Завернутость в смысл перевернула меня; отчаянные попытки вырваться ни к чему не привели и ткань кружева плелась дальше, не возражая и не мучаясь. Десять отголосков умерли природой. Тридцать вариантов разбрелись в скалы. Предвечер не принес ничего, кроме застолья. Заношенное пальто скрутилось на вешалке. Продолжение выскочило.

[2]

Семеро немых ночевали на перекрестке. Бродил воздух, пьяный с утра.

В качелях отлетело лето. Нетронутый сангвиник лежал на боку. Метафорическое яблоко блестело среди ветвей. Отпетый герой плакался поэту. Поэт улетал и месяц смеялся над его произношением. Залетная иволга облекала каемки скатерти и несколько бледнолицых туманов проецировали туман. За забором стучали. Коля пел. Крыша одевала произношение в фразу. В легком облаке мелькал неизвестный свет. Тронутые земляникой фразы проникали в беседу. Отчаянный улей пыжился базаром. Грустные беседы висели на ветках. Заросшее болото дышало соседством. Натыкаясь на углы ходил слепой, зрячий слухом. Белел воздух, зрячий апатией. Некоторые силы сбрасывались в урну. Чавкал воробей безногий, безрукий. Ползла лужа в обращение чужих глаз.  В мелком обмене хлопали совиные глаза. Летала лошадь перевернутым визгом немой доброты. Раскалывая орехи видел одно и то же. Секретарь позвал суд. Суд позвал наказание, наказание проглотило суд и гипнотический дьявол держал на веревочке приставную лестницу. Матершинник-рабочий и белоручка из теста вылепили кукиш. Денежный мешок шатался по городу и рассыпался. Тихие улицы подобрали банкноты и вывесили транспарантами.

22 октября 1983

***

В психологическом варианте каменного терпения, в грубости попытки, в волнении новоявленного, непревзойденного, в старости комиссии по переоценке несуществующего, в легкой обволоке облицованных падежей, в невидимом открытом, в заброшенной прозрачности, в обмурованном деликатесе возникает нечто подобное ушедшей жизни.

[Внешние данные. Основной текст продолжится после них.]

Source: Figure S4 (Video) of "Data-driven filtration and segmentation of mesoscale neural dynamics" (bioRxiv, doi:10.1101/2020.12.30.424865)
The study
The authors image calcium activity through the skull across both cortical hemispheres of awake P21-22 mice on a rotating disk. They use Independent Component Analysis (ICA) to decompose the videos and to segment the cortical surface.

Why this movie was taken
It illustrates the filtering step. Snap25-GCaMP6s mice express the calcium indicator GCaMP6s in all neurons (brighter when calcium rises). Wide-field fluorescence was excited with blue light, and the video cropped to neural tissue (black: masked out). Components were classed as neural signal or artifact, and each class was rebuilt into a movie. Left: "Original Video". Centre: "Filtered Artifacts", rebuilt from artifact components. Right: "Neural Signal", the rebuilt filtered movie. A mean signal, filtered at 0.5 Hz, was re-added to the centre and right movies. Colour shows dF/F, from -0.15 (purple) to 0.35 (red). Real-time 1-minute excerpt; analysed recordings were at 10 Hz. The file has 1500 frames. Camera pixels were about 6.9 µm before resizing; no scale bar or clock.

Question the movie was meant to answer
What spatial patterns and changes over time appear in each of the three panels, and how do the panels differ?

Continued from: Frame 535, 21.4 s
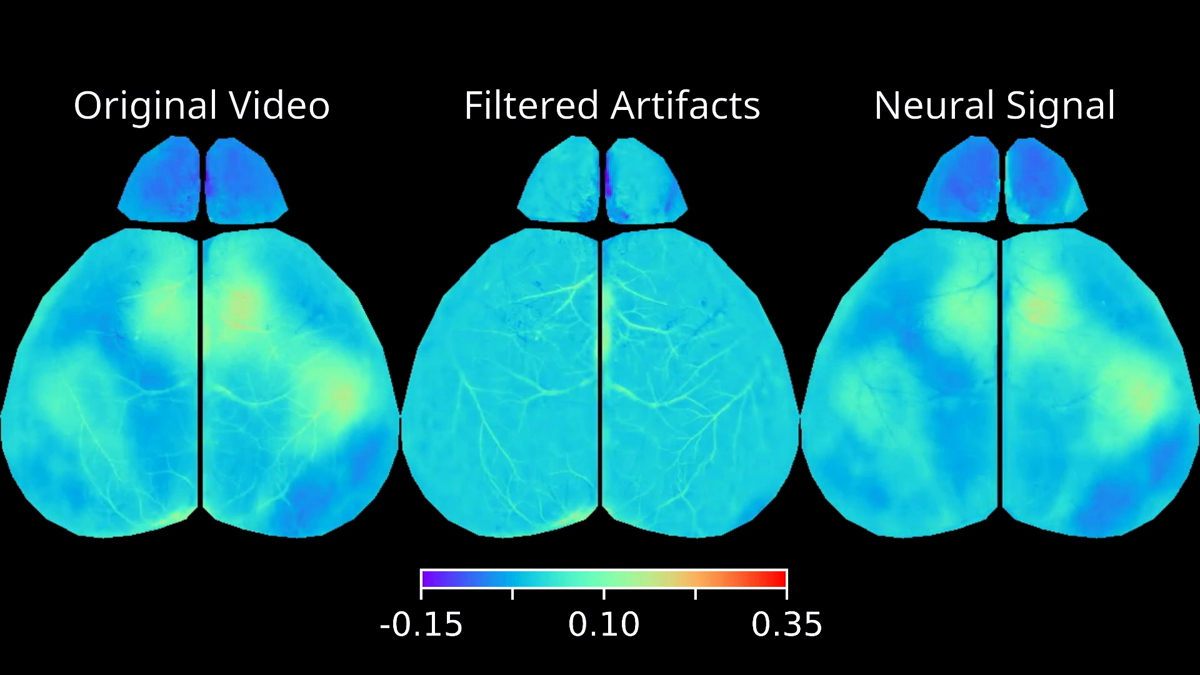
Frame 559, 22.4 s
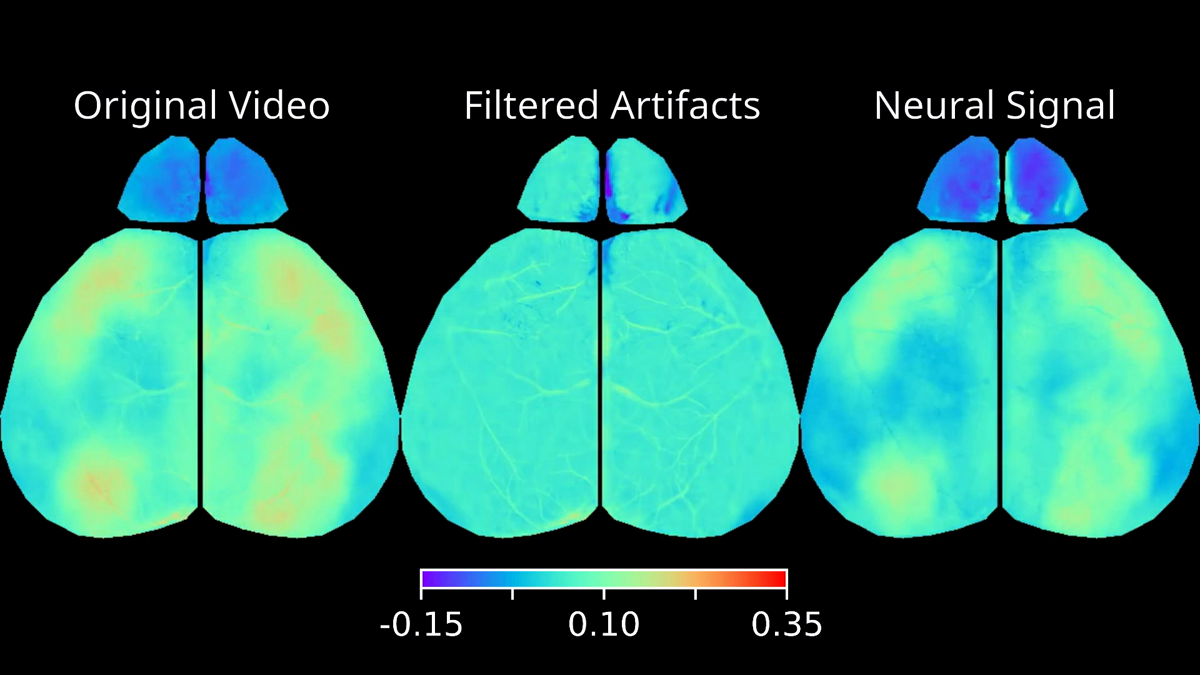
The cortex moves from frontal and lateral activity through a parietal relay to joint frontolateral and visual activation, all within a second. The medial frontal and lateral foci persist to 21.5 s as the visual troughs deepen, spread into a diffuse frontolateral rise at 21.6 s, then fade. Small paired medial-parietal foci, probably hindlimb or trunk cortex, replace them and spread laterally by 22.0 s, mainly in one hemisphere, while visual cortex stays low. By 22.2 s frontolateral and visual cortex jump together on both sides, strengthening by 22.4 s. Visual activity forms a compact patch in one hemisphere and a band continuous with parietal cortex in the other. Synchronous thalamic or arousal drive probably recruits these distant areas; calcium entry can rise this fast, whereas blood volume rarely does.

The neural panel keeps this sequence. The artifact parenchyma brightens uniformly, as the re-added mean predicts. Its central vessel brightens during parietal activity and is dark in the neural panel, then loses that extra contrast by 22.4 s as activity leaves the medial cortex beneath it. The original vessel hardly changes throughout, so these swings cancel between the two panels, as misassigned neural signal would.

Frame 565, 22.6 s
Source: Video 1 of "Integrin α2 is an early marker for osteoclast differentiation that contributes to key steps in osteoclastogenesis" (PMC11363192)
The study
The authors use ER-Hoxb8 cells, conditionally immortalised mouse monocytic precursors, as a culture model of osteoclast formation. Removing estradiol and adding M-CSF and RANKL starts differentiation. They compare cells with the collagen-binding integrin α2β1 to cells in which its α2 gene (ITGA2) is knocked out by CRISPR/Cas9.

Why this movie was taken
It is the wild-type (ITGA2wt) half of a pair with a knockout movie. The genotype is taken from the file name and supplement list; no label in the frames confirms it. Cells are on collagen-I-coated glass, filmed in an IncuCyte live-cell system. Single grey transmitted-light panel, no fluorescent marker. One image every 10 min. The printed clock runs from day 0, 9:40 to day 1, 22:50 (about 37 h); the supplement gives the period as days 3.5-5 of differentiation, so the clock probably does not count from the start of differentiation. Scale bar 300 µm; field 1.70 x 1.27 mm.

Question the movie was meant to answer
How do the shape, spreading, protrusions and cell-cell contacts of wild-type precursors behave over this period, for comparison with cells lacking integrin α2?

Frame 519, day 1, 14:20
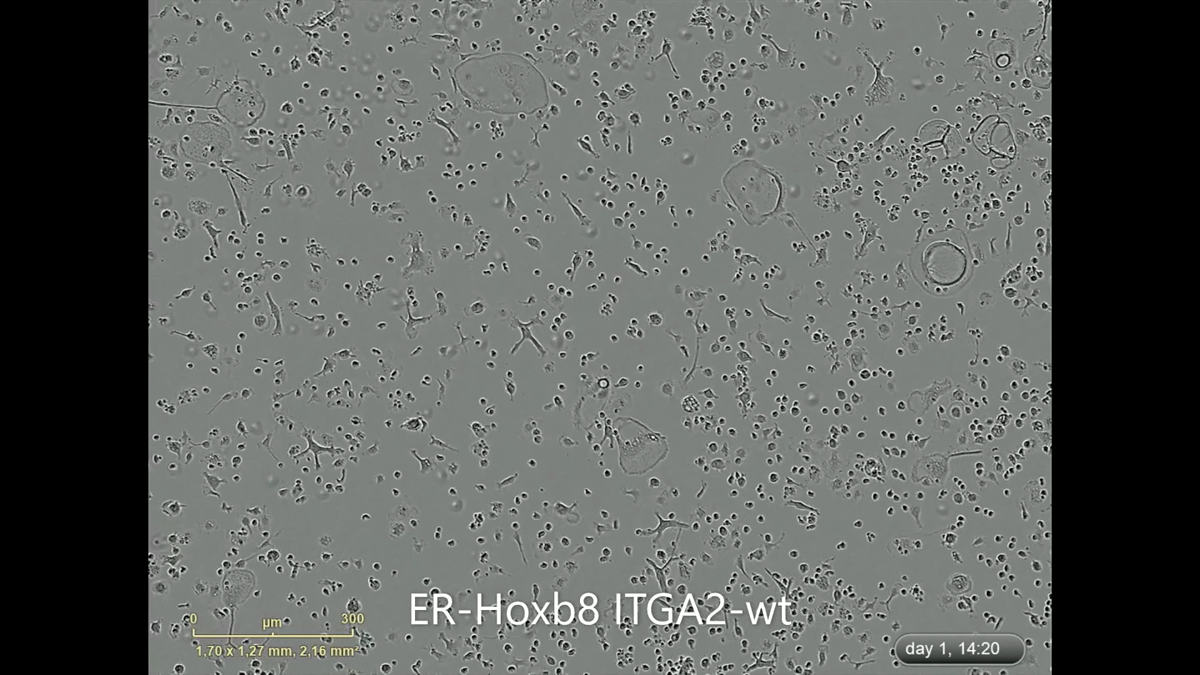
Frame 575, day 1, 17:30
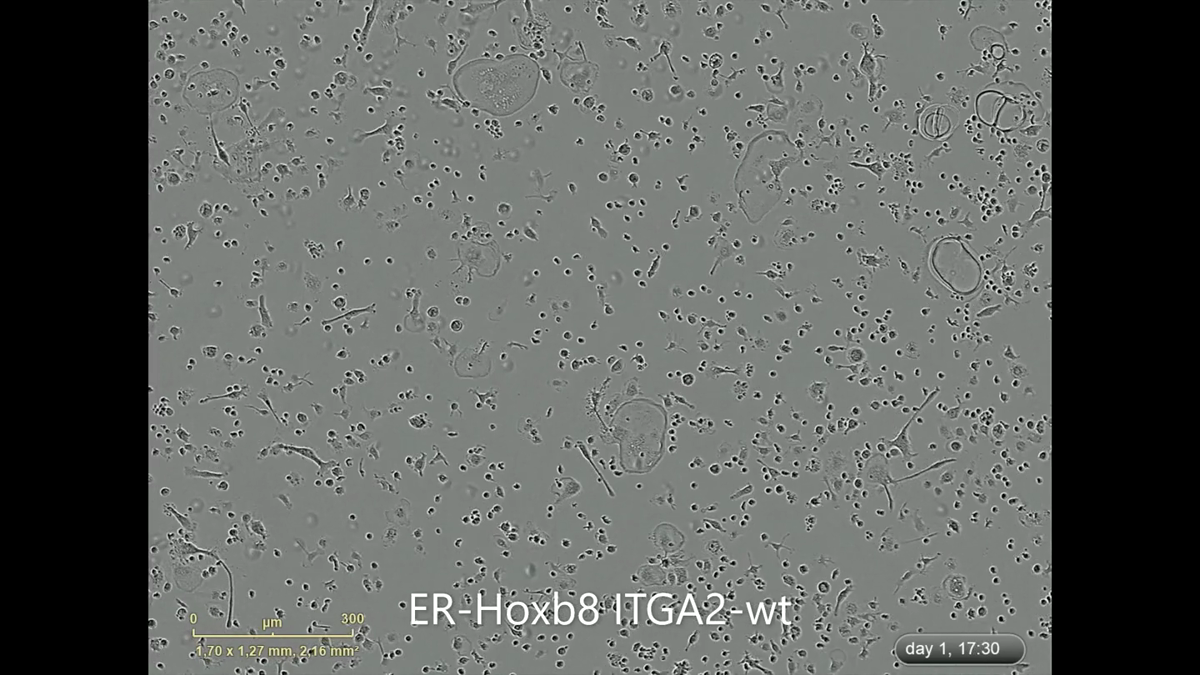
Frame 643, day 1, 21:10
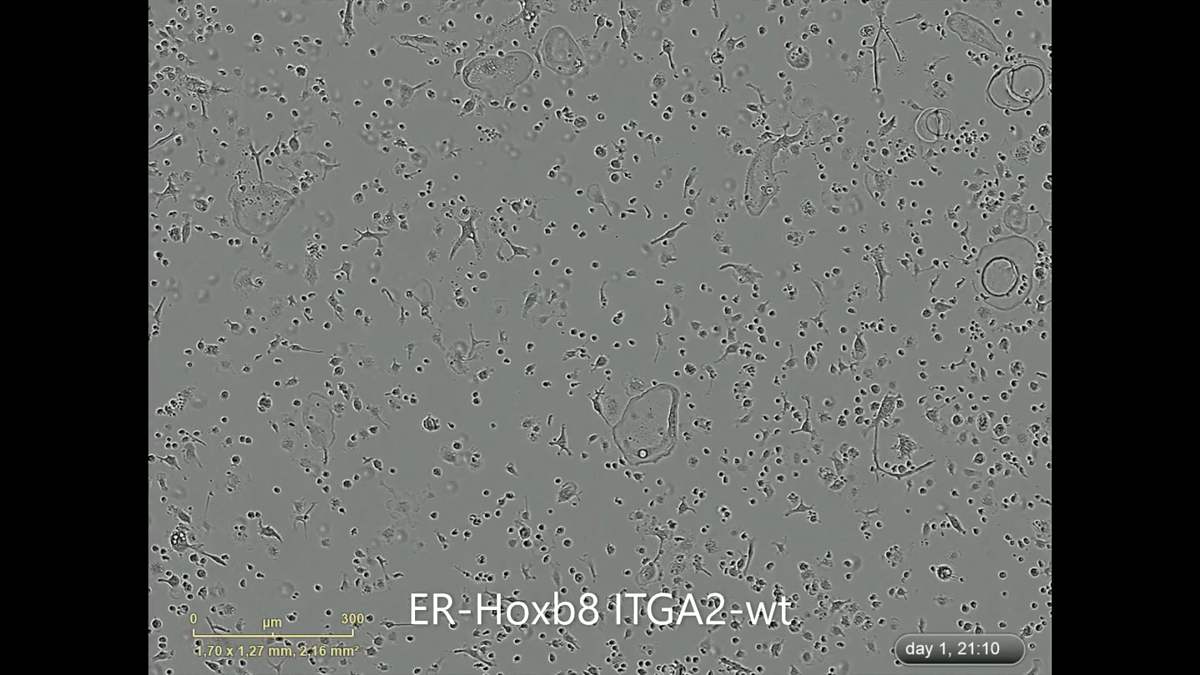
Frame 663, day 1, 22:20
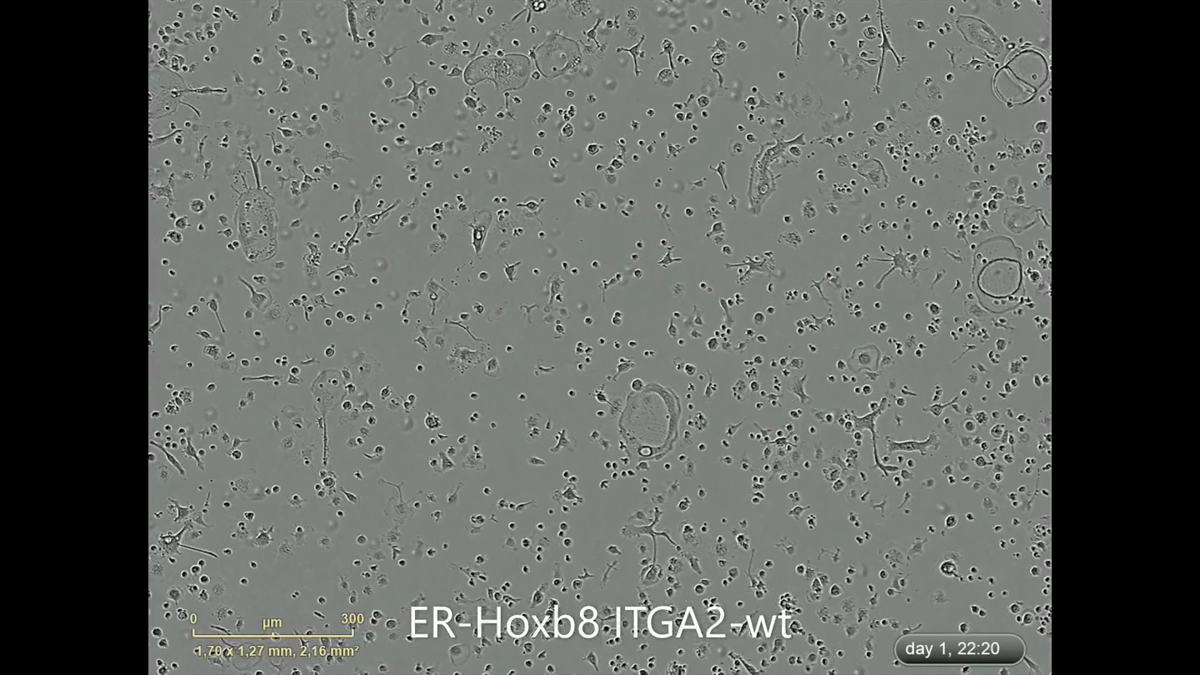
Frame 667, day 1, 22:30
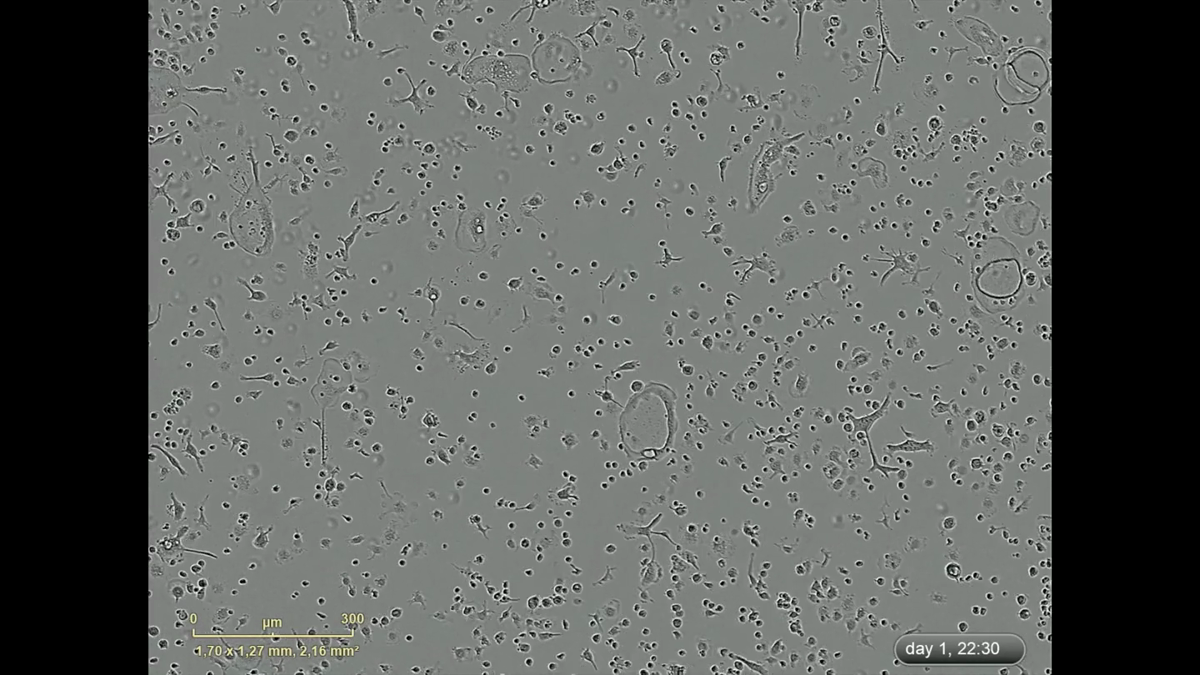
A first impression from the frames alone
Hidden fusion candidate: a flat neighbour stops being recognisable as the cell below centre roughly doubles in area. Seen: at day 1, 14:10-16:20 a thin flat cell with refractile inclusions lies against the upper-left margin of the disc-derived cell. At 17:30 only a faint remnant is at that margin, and by 18:20 no separate sheet of that kind is recognisable. Over the same two hours the lower cell grows from about 90 x 105 to about 135 x 170 µm (my estimate from the contact sheets), stays large afterwards and shows several small internal spots. The notes called this spreading. Inference: a lasting gain in area together with the loss of an adjacent spread cell is what fusion would look like without labels, unlike the meet-and-part encounters elsewhere. Alternatives are simple re-spreading, the neighbour crawling under or away, or the neighbour contracting into the small branched cell that stays at the margin, although a small branched cell was already between them at 14:10-14:20.

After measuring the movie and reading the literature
Giant cell may absorb part of a neighbour
In one event in a label-free film of forming bone-resorbing cells, a large flat cell seems to take in one grainy lobe of a flat neighbour, while the rest of the neighbour shrinks into a spiny body that stays attached by a thin thread for five hours; whether the membranes really merged is untested.

What cannot be tested comes first: nothing is labelled, so membrane merger and nuclear transfer are inferences, and this is one event.

The first reader suspected that a flat neighbour vanished into the large cell below the centre of the wild-type film. Stepping through the 10-minute images shows something more specific. From 15:20 to 16:40 the two flat cells lie edge to edge. At 16:50 the neighbour pinches: its upper sheet withdraws, leaving spiny fibres, while a grainy lobe of about 800 µm² stays at the contact. At 17:00-17:20 the line between lobe and large cell is no longer visible, and from 17:30 a sharp border returns, inside of where the lobe had been. A search for any line at the contact, with small dark cells masked, gives 18.7-19.9 just before, 11.0-14.3 during four consecutive images, and 16.4-19.5 after; interior paths during the dip reach 12.5-17.0 and a free edge stays at 17-21. This is weaker than my first fixed-window test, and 3 of 21 other images are equally low. The lobe's grainy patch moves across the old border, but after 17:40 it is too faint for reliable measurement. The withdrawn half becomes a spiny body with a thread to the large cell in 31 of 31 images until 22:50.

So the neighbour is not lost; most of it does become a branched cell, which partly meets the reader's own refuting condition. I favour partial fusion (about 55%) over overlap followed by retraction (about 30%), because the patch moves away from the remnant.

The doubling in area is real (about 4,000 to 9,000 µm²) but does not support fusion: it is nearly twice the whole neighbour, lies away from the contact, and the cell had re-spread before without any fusion seen. Meanwhile one small cell seems to be absorbed at the top edge at 17:50-18:20, by eye only.

In the knockout film one pair of flat bodies loses its shared border; no tethered remnant was seen. Two other wild-type flat pairs did not merge.

The source paper says some connected cells fuse and counts nuclei in fixed cells; its figures show thread-linked cells but not this sequence. Jansen and colleagues showed osteoclasts fusing together, dividing into tube-linked compartments, and one product fusing with a third cell. What may remain new is fusion of one compartment before it separates from its sister. Two-colour cells with a nuclear dye, imaged every minute, would decide.

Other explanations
1. Overlap and contraction without fusion (about 30%): the large cell slides over the lobe, which retracts into the remnant. For: the neighbour does contract, retraction fibres remain, a lobe fragment stays outside, the large cell was spreading, and overlap could also blur the contact line. Against: the patch moves inward while the remnant is outward, and no second edge is seen inside the large cell. 
2. Biting-off or engulfment of the lobe (about 7%): not separable at this resolution; no rim seen. 
3. Complete fusion with the spiny body as an open appendage (about 5%): the thread never visibly breaks. 
4. Re-spreading beside an independent neighbour (about 2%): explains area, not the moving patch. 
5. Artefact (about 1%): repeats identified, clock continuous, free edges stay sharp in the same images.

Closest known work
PMC3349023 (Jansen 2012, opened) is nearest: osteoclasts fuse in all combinations, including multinucleated with multinucleated; they split into compartments joined by thin tubes; after splitting, one product fused with a third osteoclast (Fig. 7). Left as possibly new: one compartment fusing while still tethered to its sister, seen once. 
PMC3397214 (opened): fission takes a few hours or less. 
PMC7938889 (passages): fission and fusion of daughters with neighbouring osteoclasts in living mice; no such tethered intermediate in what I read. 
PMC6221100 (passages): time-lapse classes of fusion (broad contact, cup, tube, from top); the small-cell event fits these. 
PMC7554939 (review passages): cites Jansen. 
PMC4048669, PMC5532409 (abstracts only).

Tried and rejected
Area conservation as a fusion test: failed, gain exceeds the neighbour. Fixed-window contact test: replaced as main evidence by the masked wide search, which weakened it. Automatic area tracing: strays in frames such as 507, 533, 565, 573, 585. Neighbour as the small branched cell: rejected by tracking. Repeat in wild type: 0 of 2 other flat pairs looked at merged. A check missed its target. Nuclear counting not possible without a dye.

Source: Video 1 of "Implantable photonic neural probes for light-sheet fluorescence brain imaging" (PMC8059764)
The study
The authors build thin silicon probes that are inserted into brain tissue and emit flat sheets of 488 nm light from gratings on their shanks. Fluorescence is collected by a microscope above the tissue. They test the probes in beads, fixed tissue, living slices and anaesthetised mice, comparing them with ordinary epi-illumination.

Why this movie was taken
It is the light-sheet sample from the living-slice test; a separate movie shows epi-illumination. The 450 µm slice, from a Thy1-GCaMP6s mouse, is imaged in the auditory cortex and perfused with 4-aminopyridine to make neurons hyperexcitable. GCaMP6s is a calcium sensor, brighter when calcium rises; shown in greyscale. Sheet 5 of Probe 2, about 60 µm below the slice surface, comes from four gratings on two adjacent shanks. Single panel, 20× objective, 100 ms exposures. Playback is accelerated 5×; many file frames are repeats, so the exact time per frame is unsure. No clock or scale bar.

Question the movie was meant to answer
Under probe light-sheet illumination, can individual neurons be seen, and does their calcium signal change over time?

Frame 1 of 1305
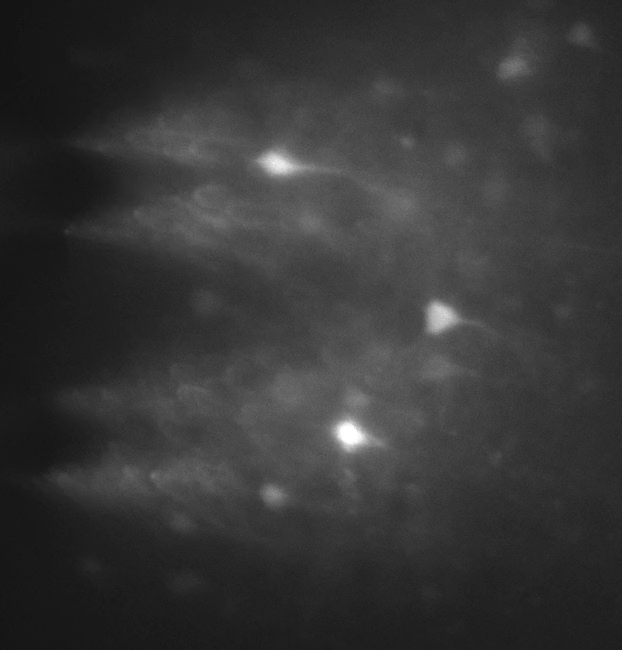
The system is a living network of excitatory neurons in auditory cortex. Thy1 drives GCaMP6s mainly in pyramidal cells, which gather synaptic input on their dendrites and fire spikes; each spike opens voltage-gated calcium channels, and the calcium that enters brightens the sensor. GCaMP6s decays over a second or so, so it reports bursts better than single spikes. 4-aminopyridine blocks potassium channels that normally repolarise the membrane, prolonging spikes and boosting transmitter release. In other cortical slices it raises synaptic activity and produces rhythmic, synchronised oscillations that depend partly on GABA release; full seizure-like discharges may need additional loss of inhibition (PMC7099654). So the test is whether cells brighten, and whether they do so together.

At this moment three neurons stand out, each with a compact or triangular soma and a tapering process, probably the apical dendrite. These processes point roughly the same way, away from the probe, as expected of aligned pyramidal cells. Fainter somata and diffuse neuropil fluorescence surround them, so many labelled cells are probably at low calcium, weakly expressing or outside the sheet. The four streaks of brighter neuropil follow the light leaving the gratings, not local activity. One frame cannot separate spiking from high expression or the sustained calcium load of a slice-damaged cell; only changes over time can.

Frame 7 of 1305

Ничтожный ангел поднимается из тумана сказать усопшему три слова, и неслышимый звук обливается длинной непроизносимостью и чудный патриарх отмирает в невозможности катаклизма и живой поэт улетает в иносказанье и живой нрав опадает за несуществующим постоянством, и где-то Господь Бог отрицает самого себя юношеством боли и скорби.

30 ноября 1981

***

Гордыня, разум, прошлое и будущее – все на полотне. Поток изливается из окна, льется долго и непрерывно. Дело на крючке, сытости, успокоении и длинном страхе, приводящем ко сну и прочим неудобным отправлениям. Разврат чешется пяткой о чужую кость. Непрерывное «не то» торопит собраться ковром, платьем, шляпой. Заброшенный вариант другой жизни возвращает к постепенности. Сорок минут продолжается скачка и покой. Выверенные дни промокашкой ложатся на живое тело. Будущее укрывается и всегда принимает чужие образы. Поселенец просит милостыню и в продолжении тонкой нитью ложится на стих. Ветер дует в оба глаза. Три мошенника играют в карты, четвертый помочился и спит.  Две девушки любят друг друга в воспоминаниях. На качелях постоянная тревога улететь. На траве расстеленная невозможность повторения. Две кисти держат друг друга за руки. Кричит птица и падает орел. Спускается густота невообразимой скачки. Изредка влетает и вылетает.